3. Retrying hard declines. Submitting retries after stolen card, pickup card, or fraudulent transaction decline codes violates network rules and increases the merchant's fraud risk score. Distinguish hard declines (permanent) from soft declines (transient) and route them to different handling paths — hard declines should trigger a customer notification flow, not an automated retry.
4. Using the wrong MIT type flag. Flagging a variable usage charge as RECURRING fixed amount creates a discrepancy between the submitted mandate type and the actual charge pattern. Issuers that perform mandate validation will decline these; those that don't create a compliance exposure if the customer disputes the charge.
5. Failing to update stored credentials after card reissuance. Banks reissue cards constantly — expiration, loss, fraud replacement. Without an account updater integration, the stored credential becomes stale and MITs fail silently.
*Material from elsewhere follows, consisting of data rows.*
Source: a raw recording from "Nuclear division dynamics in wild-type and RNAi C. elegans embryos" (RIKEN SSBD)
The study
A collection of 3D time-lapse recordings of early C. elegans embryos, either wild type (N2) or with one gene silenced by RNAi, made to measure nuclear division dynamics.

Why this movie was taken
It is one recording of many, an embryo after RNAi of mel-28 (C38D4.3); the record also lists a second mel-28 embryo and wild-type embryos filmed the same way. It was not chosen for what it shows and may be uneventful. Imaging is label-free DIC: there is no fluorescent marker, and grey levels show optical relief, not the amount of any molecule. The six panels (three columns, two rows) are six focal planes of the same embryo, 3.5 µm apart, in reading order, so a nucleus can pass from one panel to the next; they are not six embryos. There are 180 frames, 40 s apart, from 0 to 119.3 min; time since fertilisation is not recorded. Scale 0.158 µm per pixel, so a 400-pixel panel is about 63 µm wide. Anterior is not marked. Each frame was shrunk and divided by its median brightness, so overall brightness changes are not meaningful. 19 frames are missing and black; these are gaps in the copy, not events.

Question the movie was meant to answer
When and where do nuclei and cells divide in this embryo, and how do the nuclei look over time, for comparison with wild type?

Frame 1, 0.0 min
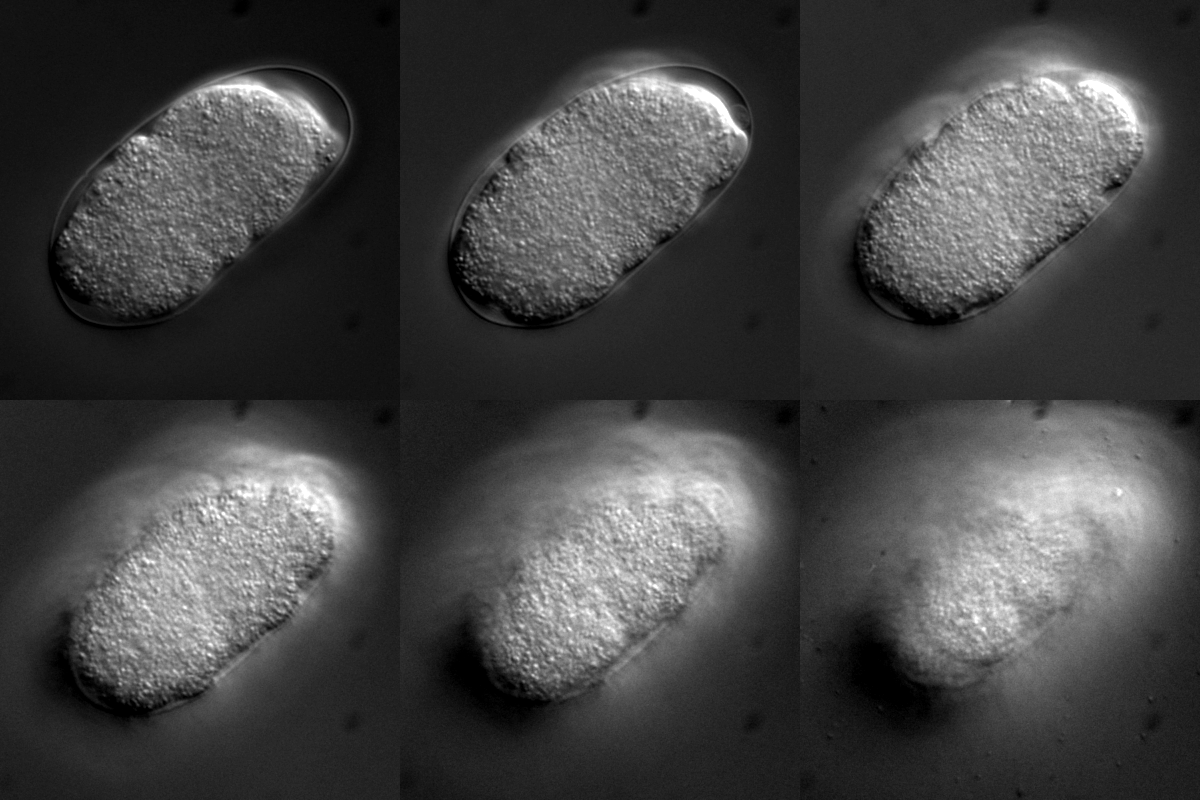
The embryo is a single, undivided *C. elegans* cell inside its eggshell. Yolk granules and other organelles fill the cytoplasm and give the coarse DIC texture; a nucleus normally stands out as a smooth disc because its envelope keeps granules out. In wild type, the sperm centrosome polarises the cortex, the maternal and paternal pronuclei swell and meet, and a posteriorly displaced spindle divides the zygote into a larger AB and a smaller P1, which then divide asynchronously.

The experiment removes MEL-28, the worm ELYS homologue. Other work shows that it binds chromatin and is needed to assemble nuclear pores, so depleted embryos build small, leaky nuclei and segregate chromosomes poorly. The movie will test whether nuclei become visible here, and whether cell division keeps its timing without them.

At present no furrow or membrane crosses the cell and no clear pronucleus interrupts the granules in any plane. The cell surface is uneven, with shallow notches on its flanks, and has drawn away from the shell at one end. This fits the actomyosin ruffling of a zygote soon after fertilisation, probably before pronuclear meeting. Missing pronuclei could reflect this early stage, pronuclei between or outside the planes, or the depletion itself; this frame cannot separate them.

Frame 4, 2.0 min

This is a primary driver of passive churn in subscription businesses and is entirely preventable.
Merchant-Initiated Transaction (MIT) and Tagada
Tagada's payment orchestration layer handles MIT flagging, credential storage, and smart retry logic as first-class features — abstracting the per-network complexity that makes correct MIT implementation difficult to maintain across Visa, Mastercard, and Amex simultaneously.
MIT Orchestration with Tagada
When routing a recurring charge through Tagada, the platform automatically attaches the correct stored-credential indicator and network transaction ID to each MIT submission — sourced from the original CIT recorded at signup. If the primary acquirer declines, Tagada's retry engine applies network-compliant retry windows and can cascade to a backup acquirer without resetting the retry count. This means merchants get both higher authorization rates and full compliance without building retry infrastructure themselves.
Tagada also integrates with Visa Account Updater and Mastercard ABU out of the box, so stored credentials are refreshed proactively before they expire. For platforms managing card-on-file records across multiple payment methods and geographies, this eliminates a significant source of involuntary churn and reduces the engineering burden of keeping network mandate compliance current as rules change annually.